● **What the task asks**:
For this exercise, write out each entry below exactly, omitting the images.

Collected data:
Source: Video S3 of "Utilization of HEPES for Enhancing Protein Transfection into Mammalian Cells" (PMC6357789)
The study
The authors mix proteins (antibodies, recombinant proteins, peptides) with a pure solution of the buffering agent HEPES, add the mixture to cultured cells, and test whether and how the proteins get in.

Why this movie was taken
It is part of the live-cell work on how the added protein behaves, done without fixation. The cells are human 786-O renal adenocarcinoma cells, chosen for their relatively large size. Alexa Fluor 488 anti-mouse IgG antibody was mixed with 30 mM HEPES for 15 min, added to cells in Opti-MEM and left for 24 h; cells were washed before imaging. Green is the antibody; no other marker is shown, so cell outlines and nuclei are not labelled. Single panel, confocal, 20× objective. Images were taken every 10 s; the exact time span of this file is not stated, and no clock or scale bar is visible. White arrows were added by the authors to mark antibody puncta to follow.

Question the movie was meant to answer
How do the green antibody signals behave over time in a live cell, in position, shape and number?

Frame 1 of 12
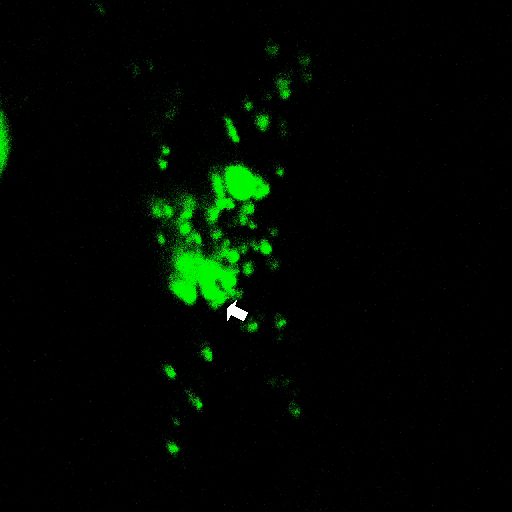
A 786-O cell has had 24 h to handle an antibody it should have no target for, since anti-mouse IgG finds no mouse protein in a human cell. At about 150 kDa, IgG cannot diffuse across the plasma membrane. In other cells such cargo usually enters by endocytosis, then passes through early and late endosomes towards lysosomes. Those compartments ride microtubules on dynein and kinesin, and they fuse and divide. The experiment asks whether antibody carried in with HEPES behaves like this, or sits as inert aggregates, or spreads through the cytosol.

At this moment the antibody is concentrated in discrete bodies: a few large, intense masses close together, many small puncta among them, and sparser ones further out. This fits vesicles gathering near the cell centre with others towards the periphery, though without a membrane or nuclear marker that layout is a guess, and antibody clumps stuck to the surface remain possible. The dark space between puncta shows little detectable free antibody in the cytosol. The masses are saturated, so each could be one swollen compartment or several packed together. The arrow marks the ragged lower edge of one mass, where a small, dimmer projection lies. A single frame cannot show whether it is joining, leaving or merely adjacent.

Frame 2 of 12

● **Exercise solution**:
Source: Video S3 of "Utilization of HEPES for Enhancing Protein Transfection into Mammalian Cells" (PMC6357789)
The study
The authors mix proteins (antibodies, recombinant proteins, peptides) with a pure solution of the buffering agent HEPES, add the mixture to cultured cells, and test whether and how the proteins get in.

Why this movie was taken
It is part of the live-cell work on how the added protein behaves, done without fixation. The cells are human 786-O renal adenocarcinoma cells, chosen for their relatively large size. Alexa Fluor 488 anti-mouse IgG antibody was mixed with 30 mM HEPES for 15 min, added to cells in Opti-MEM and left for 24 h; cells were washed before imaging. Green is the antibody; no other marker is shown, so cell outlines and nuclei are not labelled. Single panel, confocal, 20× objective. Images were taken every 10 s; the exact time span of this file is not stated, and no clock or scale bar is visible. White arrows were added by the authors to mark antibody puncta to follow.

Question the movie was meant to answer
How do the green antibody signals behave over time in a live cell, in position, shape and number?

Frame 1 of 12
A 786-O cell has had 24 h to handle an antibody it should have no target for, since anti-mouse IgG finds no mouse protein in a human cell. At about 150 kDa, IgG cannot diffuse across the plasma membrane. In other cells such cargo usually enters by endocytosis, then passes through early and late endosomes towards lysosomes. Those compartments ride microtubules on dynein and kinesin, and they fuse and divide. The experiment asks whether antibody carried in with HEPES behaves like this, or sits as inert aggregates, or spreads through the cytosol.

At this moment the antibody is concentrated in discrete bodies: a few large, intense masses close together, many small puncta among them, and sparser ones further out. This fits vesicles gathering near the cell centre with others towards the periphery, though without a membrane or nuclear marker that layout is a guess, and antibody clumps stuck to the surface remain possible. The dark space between puncta shows little detectable free antibody in the cytosol. The masses are saturated, so each could be one swollen compartment or several packed together. The arrow marks the ragged lower edge of one mass, where a small, dimmer projection lies. A single frame cannot show whether it is joining, leaving or merely adjacent.

Frame 2 of 12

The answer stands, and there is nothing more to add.